O relator manteve que o acordo com o governo envolvia retirada de tributos da MP. Segundo ele,, independentemente de quando haja nova reunião, não haverá retorno aos pontos acordados. Paulo Pimenta não comentou publicamente sobre o cancelamento.

Pontos-chave do texto

A MP pretende impedir fretes abaixo dos valores da ANTT e introduz regras de aplicação de sanções. O relatório veda multas de até 10 milhões, propondo a cobrança proporcional ao diferencial entre o valor pago e o piso mínimo. Também amplia infrações qualificadas.
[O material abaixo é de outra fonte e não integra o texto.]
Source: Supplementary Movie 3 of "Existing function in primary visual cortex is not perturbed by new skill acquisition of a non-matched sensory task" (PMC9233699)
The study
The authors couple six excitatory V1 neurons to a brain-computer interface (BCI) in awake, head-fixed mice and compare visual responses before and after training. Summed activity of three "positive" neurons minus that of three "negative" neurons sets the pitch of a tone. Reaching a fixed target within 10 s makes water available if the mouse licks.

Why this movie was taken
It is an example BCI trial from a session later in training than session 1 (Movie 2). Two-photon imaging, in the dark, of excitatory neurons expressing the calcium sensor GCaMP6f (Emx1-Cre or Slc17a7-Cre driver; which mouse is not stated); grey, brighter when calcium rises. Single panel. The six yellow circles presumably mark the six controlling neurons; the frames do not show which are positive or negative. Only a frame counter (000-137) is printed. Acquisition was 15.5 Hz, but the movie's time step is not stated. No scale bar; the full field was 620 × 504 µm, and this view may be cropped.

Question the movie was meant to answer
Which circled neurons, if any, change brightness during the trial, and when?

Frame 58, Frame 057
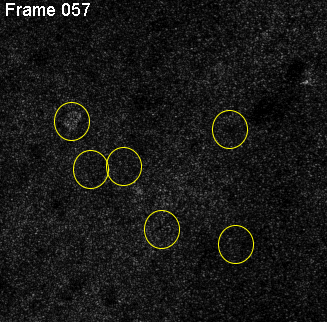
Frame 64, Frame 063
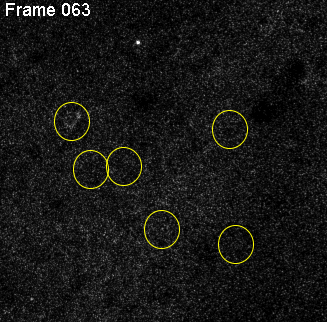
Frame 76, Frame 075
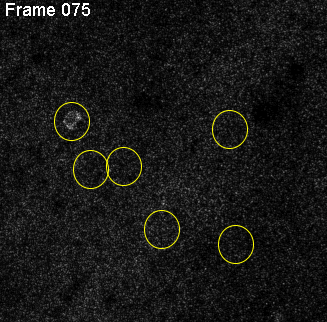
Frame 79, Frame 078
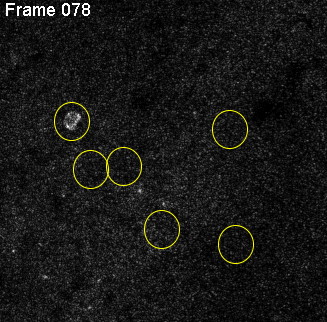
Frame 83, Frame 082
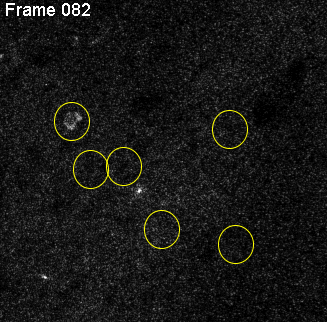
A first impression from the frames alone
A site below the pair is active in both burst periods of the upper-left controlling neuron. Frames show: a faint patch at clock 057-058 lies, as closely as I can judge from the close-ups, where the bright spot of 078-086 later appears. Both episodes overlap bursts of the upper-left cell, and the site is weak or absent at 062-063 and 074-075. The notes treated these as separate events. In the second episode the spot is brightest around 080-082, as the soma is already fading. Inference: it could be a dendrite or axon of that neuron, or a neighbour's process sharing its input. The later peak favours shared drive or a downstream process over a simple copy of the soma. Two coincidences could be chance.

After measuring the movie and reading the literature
Tiny spot flashes with a controlling nerve cell
In one trial a spot about 4 µm wide, 85 µm from the brain cell driving the interface, lit up during both of that cell's bursts, but its timing did not follow the cell's, two of 20 bright spots did this (about what chance gives), and it was not clearly repeated in three other movies.

What cannot be tested comes first: which neuron the spot belongs to, and what drives it. There is no z-stack, session-long trace, or lick and running record for this trial.

What is seen is solid. The upper-left circled cell, DP1 of mouse 3 (Supp Fig 6), has two bursts, and a spot 4-5 µm wide about 85 µm away lights up in both. The two episodes sit at the same place to within 0.1 pixel, reach z of about 6.6 and 22, and are separated by a return to baseline at clock 73-76. The correlation with DP1 is 0.78, circular-shift maximum 0.25. Drift is negligible.

It is less special than it looks. Of 20 strong foci in this movie, 2 are active in both bursts, where independence predicts 1.75. Two coincidences could indeed be chance, as the first reader warned.

Nor does the spot follow DP1. Its lag is -0.7 frame in episode 1 (interval includes zero) and +2.1 frames (1.8-2.5) in episode 2. DP1 doubles at clock 74-76 while the spot stays dark. Models of a process inheriting DP1's activity, with faster decay and a lag, overshoot that gap if linear (about 4 against -0.1); a supralinear version reduces the overshoot but leaves too little in episode 1.

Movies 1, 2 and 4 show the same field. In 4 of 6 DP1 bursts the spot stays within the random range; in 2 of 6 it is slightly above. Evidence against my reading: Movie 1's correlation, 0.22, is in the top 1.1% of random spots, and its largest burst carries a weak signal. Depth match is partial: 4, 1 and 3 of the 20 foci recur in Movies 2, 4 and 1, above chance. In Movie 2 the spot's one candidate event, near noise, falls when DP1 is silent.

Episode 2 follows target crossing at f76 and coincides with other foci switching on. This suggests shared drive for that episode only, and no such rise follows target in Movies 2 or 4.

The best reading is a process of another neuron, co-active by shared state or coincidence (about 70%, inference); DP1's own neurite stays possible (about 20%). The late second peak does argue against a simple copy of the soma; shared drive is not demonstrated. The paper does not mention the spot but already reports that most indirect neurons correlate with a DP neuron regardless of distance. Left as new is one subcellular-scale example, in one trial with two events.

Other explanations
1. Dendrite or axon of DP1 itself, about 20%. For: r=0.78, distance within arbor range (established knowledge), the Movie 1 signals above, and somatic events can attenuate into distal dendrites (PMC6974354, L5). Against: silence at 73-76, different lag in 2 of 2 episodes, no tested copy model fitting both, 4 of 6 other bursts without signal, no straight process visible (an out-of-plane route is not excluded). Depth mismatch weakens the cross-movie evidence, mainly for Movie 4.
2. Target-tone, reward, lick or movement input for episode 2 (a sub-case of the best explanation, about 15% on its own). For: Supp Fig 6c marks target at f76; the site half-rises at 78.3. Against: no comparable rise of foci after target in 2 of 2 other BCI movies (f64, f124); Supp Fig 13 reports 9 of 495 neurons with a change >0.1 dF/F0 to pitches, none significant, though passively and in somata; it does not explain episode 1. Licking and running untested.
3. Pure coincidence of an independent process (included in the best explanation): supported by 2 of 20 vs 1.75 expected; against it stands the r value, which is not independent of that selection.
4. Noise, motion, misregistration or bleed-through, under 2%: refuted by co-localisation within 0.1 px, z 6-22, ≤0.4 px drift and a separate time course.
5. Signal from the neighbouring circled cell DN2, under 5%: the spot is outside its circle and well below soma size; its trace was not separately compared.

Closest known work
Nearest: PMC9233699 (source; passages and figures opened). Same field, same DP1 cell; indirect-DP correlations are common and distance-independent. Left as new: only that a small process, not a soma, was co-active in one trial, with a time course that dissociates from DP1.
PMC6974354 (passages opened): V1 L5 soma-tuft coupling is high and asymmetric, about 40% of somatic events lost by the distal tuft. Same: a process can miss somatic events. Differs: identified L5 neurons; no anatomical link here.
PMC6821494 (passages opened): most dendritic transients in motor cortex coincide with global events; independent ones are rarer in L2/3 than in L5 tufts. It measures dendritic events without the soma, not the reverse, so it bears only indirectly on the 73-76 silence.
PMC8211867 (passages opened): dendritic/axonal ROIs in a macaque optical BCI; r thresholds of 0.6-0.8 used to flag ROIs likely from one neuron. By the lower threshold r=0.78 here would be flagged, a point for rival 1, but it rests on one short trial.
PMC9905016 (passages opened): sound-evoked V1 activity explained by small body movements; a lead for episode 2 only.
PMC10876015, PMC11066153 (search openings only, not opened).

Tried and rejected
Scaled copy of DP1 lagged 0-4 frames: best R2 0.69, always predicts signal at 73-76. Deconvolved DP1 with faster decay and linear or squared gain: best R2 0.83, but fails episode 1. Straight neurite between soma and site: none in a straight tube. Motion or duplicated frames: rejected. Misregistration: local r 0.72-0.85 at the site; best spot within 10 px has soma r 0.26-0.32. Repeatable post-target rise of foci: absent in Movies 2 and 4 (counts are crude and include noise peaks, e.g. a large count at 88-90, where mean intensity dips at 89-90 without a shift). Bright foci near the site in Movies 2 and 4 lie about 10 px away after registration. Not possible: session-long correlation, z-stack, stimulation. Movies 5 and 6 not opened (by their titles, behaviour).

O documento estabelece pagamento do frete em até 30 dias, com condições específicas para transportadores autônomos. Custa 70% antecipado e restante em até três dias, segundo o parecer apresentado.

Outra modificação permite à ANTT criar pisos mínimos diferenciados conforme as características da operação, como tipo de carga ou necessidade de equipamentos especiais. O texto mantém, entretanto, o piso mínimo nacional como referência.

O relatório prevê ainda que percentuais de contratação de transportadores autônomos passem de 14% para 30% em operações, e transforma multas anteriores em advertências. Um ponto sensível é a questão de anistia para caminhoneiros envolvidos em protestos de dezembro de 2022.